== Segment start ==
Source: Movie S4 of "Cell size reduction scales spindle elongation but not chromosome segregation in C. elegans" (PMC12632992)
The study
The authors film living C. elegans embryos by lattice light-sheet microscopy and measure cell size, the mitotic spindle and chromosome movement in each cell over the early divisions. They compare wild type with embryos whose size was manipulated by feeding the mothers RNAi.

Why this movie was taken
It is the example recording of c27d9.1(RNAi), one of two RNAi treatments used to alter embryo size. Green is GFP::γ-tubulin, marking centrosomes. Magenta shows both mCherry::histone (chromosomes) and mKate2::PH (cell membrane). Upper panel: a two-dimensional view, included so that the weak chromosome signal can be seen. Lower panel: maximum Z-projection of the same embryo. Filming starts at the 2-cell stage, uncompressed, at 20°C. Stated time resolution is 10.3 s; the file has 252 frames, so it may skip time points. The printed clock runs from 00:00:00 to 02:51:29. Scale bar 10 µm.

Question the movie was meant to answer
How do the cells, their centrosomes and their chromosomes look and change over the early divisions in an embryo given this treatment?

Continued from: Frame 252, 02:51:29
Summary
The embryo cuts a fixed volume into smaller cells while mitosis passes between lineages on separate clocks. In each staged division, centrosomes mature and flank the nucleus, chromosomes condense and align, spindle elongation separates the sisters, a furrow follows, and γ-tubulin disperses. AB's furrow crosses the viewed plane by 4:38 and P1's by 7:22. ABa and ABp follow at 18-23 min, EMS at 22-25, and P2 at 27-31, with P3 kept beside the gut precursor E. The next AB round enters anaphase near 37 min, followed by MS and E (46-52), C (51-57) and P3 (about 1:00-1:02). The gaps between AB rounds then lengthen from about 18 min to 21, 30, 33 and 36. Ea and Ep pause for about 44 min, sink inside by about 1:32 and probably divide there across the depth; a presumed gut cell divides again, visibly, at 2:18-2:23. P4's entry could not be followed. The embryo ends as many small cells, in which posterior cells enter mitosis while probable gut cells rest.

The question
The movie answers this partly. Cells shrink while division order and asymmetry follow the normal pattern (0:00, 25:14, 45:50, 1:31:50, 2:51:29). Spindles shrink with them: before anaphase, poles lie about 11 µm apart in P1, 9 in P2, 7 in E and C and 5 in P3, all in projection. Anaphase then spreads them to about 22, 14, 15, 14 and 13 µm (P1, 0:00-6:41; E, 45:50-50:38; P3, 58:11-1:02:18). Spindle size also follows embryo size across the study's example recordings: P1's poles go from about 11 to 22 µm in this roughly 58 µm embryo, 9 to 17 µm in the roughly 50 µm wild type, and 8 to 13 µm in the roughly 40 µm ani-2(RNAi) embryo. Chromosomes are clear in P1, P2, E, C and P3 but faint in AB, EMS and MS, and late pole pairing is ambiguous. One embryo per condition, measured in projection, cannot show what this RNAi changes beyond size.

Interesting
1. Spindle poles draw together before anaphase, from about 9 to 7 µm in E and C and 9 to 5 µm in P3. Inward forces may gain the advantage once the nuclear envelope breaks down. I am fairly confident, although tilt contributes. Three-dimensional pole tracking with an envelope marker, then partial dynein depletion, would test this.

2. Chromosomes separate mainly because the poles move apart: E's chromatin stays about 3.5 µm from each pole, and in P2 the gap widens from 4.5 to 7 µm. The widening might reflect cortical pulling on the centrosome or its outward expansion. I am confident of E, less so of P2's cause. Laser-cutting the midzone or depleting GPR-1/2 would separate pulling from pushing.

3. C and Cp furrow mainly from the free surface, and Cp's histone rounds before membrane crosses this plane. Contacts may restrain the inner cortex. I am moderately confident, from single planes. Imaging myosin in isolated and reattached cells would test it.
== Segment end ==
Take the entries above and transcribe them exactly as they stand.

Source: Movie S4 of "Cell size reduction scales spindle elongation but not chromosome segregation in C. elegans" (PMC12632992)
The study
The authors film living C. elegans embryos by lattice light-sheet microscopy and measure cell size, the mitotic spindle and chromosome movement in each cell over the early divisions. They compare wild type with embryos whose size was manipulated by feeding the mothers RNAi.

Why this movie was taken
It is the example recording of c27d9.1(RNAi), one of two RNAi treatments used to alter embryo size. Green is GFP::γ-tubulin, marking centrosomes. Magenta shows both mCherry::histone (chromosomes) and mKate2::PH (cell membrane). Upper panel: a two-dimensional view, included so that the weak chromosome signal can be seen. Lower panel: maximum Z-projection of the same embryo. Filming starts at the 2-cell stage, uncompressed, at 20°C. Stated time resolution is 10.3 s; the file has 252 frames, so it may skip time points. The printed clock runs from 00:00:00 to 02:51:29. Scale bar 10 µm.

Question the movie was meant to answer
How do the cells, their centrosomes and their chromosomes look and change over the early divisions in an embryo given this treatment?

Continued from: Frame 252, 02:51:29
Summary
The embryo cuts a fixed volume into smaller cells while mitosis passes between lineages on separate clocks. In each staged division, centrosomes mature and flank the nucleus, chromosomes condense and align, spindle elongation separates the sisters, a furrow follows, and γ-tubulin disperses. AB's furrow crosses the viewed plane by 4:38 and P1's by 7:22. ABa and ABp follow at 18-23 min, EMS at 22-25, and P2 at 27-31, with P3 kept beside the gut precursor E. The next AB round enters anaphase near 37 min, followed by MS and E (46-52), C (51-57) and P3 (about 1:00-1:02). The gaps between AB rounds then lengthen from about 18 min to 21, 30, 33 and 36. Ea and Ep pause for about 44 min, sink inside by about 1:32 and probably divide there across the depth; a presumed gut cell divides again, visibly, at 2:18-2:23. P4's entry could not be followed. The embryo ends as many small cells, in which posterior cells enter mitosis while probable gut cells rest.

The question
The movie answers this partly. Cells shrink while division order and asymmetry follow the normal pattern (0:00, 25:14, 45:50, 1:31:50, 2:51:29). Spindles shrink with them: before anaphase, poles lie about 11 µm apart in P1, 9 in P2, 7 in E and C and 5 in P3, all in projection. Anaphase then spreads them to about 22, 14, 15, 14 and 13 µm (P1, 0:00-6:41; E, 45:50-50:38; P3, 58:11-1:02:18). Spindle size also follows embryo size across the study's example recordings: P1's poles go from about 11 to 22 µm in this roughly 58 µm embryo, 9 to 17 µm in the roughly 50 µm wild type, and 8 to 13 µm in the roughly 40 µm ani-2(RNAi) embryo. Chromosomes are clear in P1, P2, E, C and P3 but faint in AB, EMS and MS, and late pole pairing is ambiguous. One embryo per condition, measured in projection, cannot show what this RNAi changes beyond size.

Interesting
1. Spindle poles draw together before anaphase, from about 9 to 7 µm in E and C and 9 to 5 µm in P3. Inward forces may gain the advantage once the nuclear envelope breaks down. I am fairly confident, although tilt contributes. Three-dimensional pole tracking with an envelope marker, then partial dynein depletion, would test this.

2. Chromosomes separate mainly because the poles move apart: E's chromatin stays about 3.5 µm from each pole, and in P2 the gap widens from 4.5 to 7 µm. The widening might reflect cortical pulling on the centrosome or its outward expansion. I am confident of E, less so of P2's cause. Laser-cutting the midzone or depleting GPR-1/2 would separate pulling from pushing.

3. C and Cp furrow mainly from the free surface, and Cp's histone rounds before membrane crosses this plane. Contacts may restrain the inner cortex. I am moderately confident, from single planes. Imaging myosin in isolated and reattached cells would test it.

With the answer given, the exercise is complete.